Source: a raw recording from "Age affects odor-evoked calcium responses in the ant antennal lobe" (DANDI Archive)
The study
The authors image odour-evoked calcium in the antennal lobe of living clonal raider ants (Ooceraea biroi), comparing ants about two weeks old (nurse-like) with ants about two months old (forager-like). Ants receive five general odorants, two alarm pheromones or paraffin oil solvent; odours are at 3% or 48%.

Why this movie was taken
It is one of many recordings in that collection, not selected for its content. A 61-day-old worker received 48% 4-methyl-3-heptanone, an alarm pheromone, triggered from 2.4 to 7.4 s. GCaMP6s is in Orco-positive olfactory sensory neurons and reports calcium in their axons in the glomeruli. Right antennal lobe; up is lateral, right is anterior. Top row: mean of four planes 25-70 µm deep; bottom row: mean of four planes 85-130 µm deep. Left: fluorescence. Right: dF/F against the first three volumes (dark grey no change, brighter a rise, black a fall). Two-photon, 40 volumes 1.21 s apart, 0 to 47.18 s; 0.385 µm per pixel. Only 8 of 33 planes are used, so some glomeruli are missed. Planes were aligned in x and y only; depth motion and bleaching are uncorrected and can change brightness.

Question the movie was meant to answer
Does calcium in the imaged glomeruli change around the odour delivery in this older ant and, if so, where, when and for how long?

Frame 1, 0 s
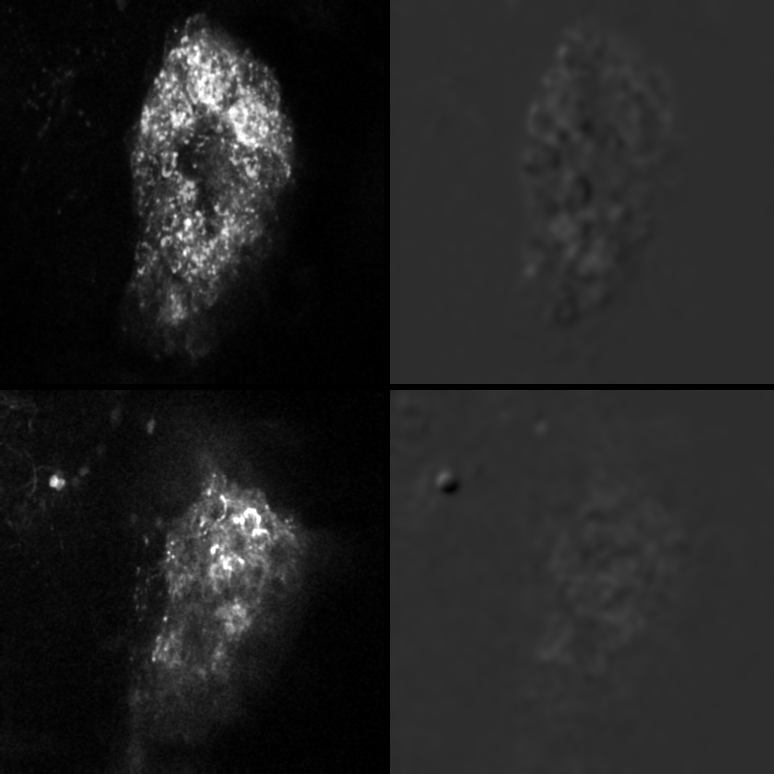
The right antennal lobe of this 61-day-old worker is where axons of antennal olfactory sensory neurons end in glomeruli, round knots of synapses with projection neurons and local interneurons. In insects generally, neurons expressing the same receptor converge on one or a few glomeruli, so an odour's identity becomes a spatial pattern of activity. Receptors paired with Orco depolarise the neuron, its spikes open calcium channels in the terminals, and GCaMP6s brightens; downstream neurons are unlabelled here. The experiment will ask which terminals respond to 4-methyl-3-heptanone, an alarm pheromone that in earlier work made these ants leave the nest and strongly activated only a few glomeruli.

No odour has been triggered yet, so the axons are at rest. Their resting fluorescence outlines packed, granular glomeruli around a dimmer centre in the shallow planes, probably core neuropil with few Orco axons, and brighter curved rims in the deeper planes, perhaps where terminals crowd glomerular edges. Bright terminals may hold more indicator rather than more calcium. The dF/F is nearly flat, with faint mottling and no glomerulus-shaped rise. The paired light and dark edges of the bright body outside the lobe indicate slight tissue movement, not calcium.

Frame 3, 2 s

..............................

Could you give the material above again, exactly and without its pictures?

Source: a raw recording from "Age affects odor-evoked calcium responses in the ant antennal lobe" (DANDI Archive)
The study
The authors image odour-evoked calcium in the antennal lobe of living clonal raider ants (Ooceraea biroi), comparing ants about two weeks old (nurse-like) with ants about two months old (forager-like). Ants receive five general odorants, two alarm pheromones or paraffin oil solvent; odours are at 3% or 48%.

Why this movie was taken
It is one of many recordings in that collection, not selected for its content. A 61-day-old worker received 48% 4-methyl-3-heptanone, an alarm pheromone, triggered from 2.4 to 7.4 s. GCaMP6s is in Orco-positive olfactory sensory neurons and reports calcium in their axons in the glomeruli. Right antennal lobe; up is lateral, right is anterior. Top row: mean of four planes 25-70 µm deep; bottom row: mean of four planes 85-130 µm deep. Left: fluorescence. Right: dF/F against the first three volumes (dark grey no change, brighter a rise, black a fall). Two-photon, 40 volumes 1.21 s apart, 0 to 47.18 s; 0.385 µm per pixel. Only 8 of 33 planes are used, so some glomeruli are missed. Planes were aligned in x and y only; depth motion and bleaching are uncorrected and can change brightness.

Question the movie was meant to answer
Does calcium in the imaged glomeruli change around the odour delivery in this older ant and, if so, where, when and for how long?

Frame 1, 0 s
The right antennal lobe of this 61-day-old worker is where axons of antennal olfactory sensory neurons end in glomeruli, round knots of synapses with projection neurons and local interneurons. In insects generally, neurons expressing the same receptor converge on one or a few glomeruli, so an odour's identity becomes a spatial pattern of activity. Receptors paired with Orco depolarise the neuron, its spikes open calcium channels in the terminals, and GCaMP6s brightens; downstream neurons are unlabelled here. The experiment will ask which terminals respond to 4-methyl-3-heptanone, an alarm pheromone that in earlier work made these ants leave the nest and strongly activated only a few glomeruli.

No odour has been triggered yet, so the axons are at rest. Their resting fluorescence outlines packed, granular glomeruli around a dimmer centre in the shallow planes, probably core neuropil with few Orco axons, and brighter curved rims in the deeper planes, perhaps where terminals crowd glomerular edges. Bright terminals may hold more indicator rather than more calcium. The dF/F is nearly flat, with faint mottling and no glomerulus-shaped rise. The paired light and dark edges of the bright body outside the lobe indicate slight tissue movement, not calcium.

Frame 3, 2 s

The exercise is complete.